When you think about monitoring your web site or application performance, how much down time is acceptable to you? The easy answer is that you want to be up all the time, but that isn’t always a realistic goal — And is it even necessary?
If your company isn’t global, for instance, would it matter to your users if a mission critical application that is only used by employees during office hours, went down in the middle of the night?
It’s a question raised in a Register article last month, Who the hell cares about five 9s anymore? It’s a good point too, because as author Danny Bradbury pointed out, business users don’t care about meaningless statistics, or at least they only care about them to the extent it has an impact on their ability to complete their work. If you were up only 80 percent of the time, in other words, but that 20 percent down time happened during a time when most business users weren’t affected, they probably wouldn’t give a rat’s pattuti about it and why should they?
We are all motivated by our ability to get our work done. When Google Docs went down last week for a brief period of time after I had shut down for the day, I didn’t care that much because it didn’t affect me. If I had been in the middle of a post when it went down though, you can be sure I would have been hopping mad, and that’s the difference.
But as the Register article points out, monitoring is an increasingly complex exercise. It’s not just about a single application like Google Docs, or even a single user base. It often involves a complex web of applications, some with unique dependencies to keep working.

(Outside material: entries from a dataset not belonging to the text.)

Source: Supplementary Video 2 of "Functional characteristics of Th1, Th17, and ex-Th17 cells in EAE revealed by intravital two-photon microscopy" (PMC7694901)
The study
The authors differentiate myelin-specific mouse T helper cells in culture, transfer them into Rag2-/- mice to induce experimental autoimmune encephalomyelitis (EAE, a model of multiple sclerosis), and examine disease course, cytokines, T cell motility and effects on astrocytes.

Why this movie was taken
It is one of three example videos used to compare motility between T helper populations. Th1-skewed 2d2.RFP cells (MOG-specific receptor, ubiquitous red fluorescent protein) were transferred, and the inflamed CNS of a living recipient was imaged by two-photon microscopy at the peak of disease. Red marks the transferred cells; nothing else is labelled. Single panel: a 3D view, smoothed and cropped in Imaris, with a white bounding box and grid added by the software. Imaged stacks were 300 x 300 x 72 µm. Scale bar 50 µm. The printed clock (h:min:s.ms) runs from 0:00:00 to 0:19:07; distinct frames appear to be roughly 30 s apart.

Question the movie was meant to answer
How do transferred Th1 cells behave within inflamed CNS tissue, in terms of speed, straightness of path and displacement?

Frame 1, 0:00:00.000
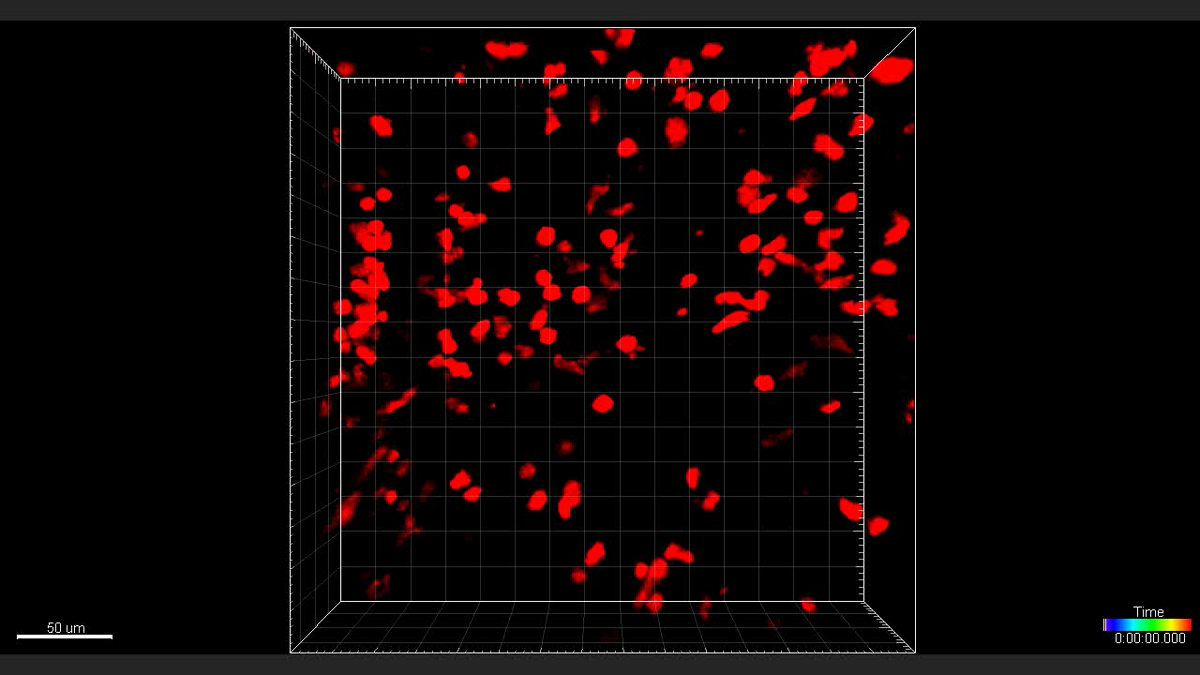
Th1 cells have heavily infiltrated the CNS of a mouse at peak EAE, with roughly a hundred RFP-bearing cells in this small volume. Each carries the 2d2 receptor, which recognises a peptide of the myelin protein MOG. Because the Rag2-/- host makes no T or B cells of its own, these transferred cells and their progeny drive the adaptive attack. In EAE generally, such cells cross inflamed vessels, crawl by actin-driven amoeboid movement, and slow or stop when antigen-presenting cells display myelin peptide. That contact reactivates them to release cytokines such as IFN-γ, which act on macrophages, microglia and astrocytes. Those partners, the vessels and the myelin are all unlabelled here, so the movie probes behaviour through motion alone: speed, straightness and displacement.

The cells already show mixed shapes. Many are compact and round, about 10 µm across, as expected of paused or antigen-engaged cells, while others are stretched to about 20 µm or bent, as crawling cells usually are. They are spread unevenly, perhaps reflecting perivascular cuffs or local antigen presentation, but the dense band along one side overstates the crowding: part of it repeats cells at a common offset of about 22 µm, as tissue movement during scanning would do. Fainter cells may simply lie deeper. One frame cannot establish who is moving; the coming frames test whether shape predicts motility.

If one piece isn’t working, the whole application is hosed, and end users aren’t really going to give you points because most of the pieces are up, if the whole application is down.
What’s more, the complexity increases when you factor in legacy applications built long before you got there and even a complex set of monitoring tools, some of which have been designed for monitoring a specific set of tasks, sitting along side more general monitoring tools.
When faced with such a complex situation, it’s not hard to understand why tracking the nature of a problem becomes more difficult because of the sheer number of monitoring tools and applications you may be dealing with.
Regardless, the real question might not be how much you’re up. It might be how much you’re down, and how much those outages affect your end user community, how well your monitoring tools gave you insight into the nature of the problem and how quickly you got back up.
Otherwise those up time numbers are nothing more than a bit of meaningless hype.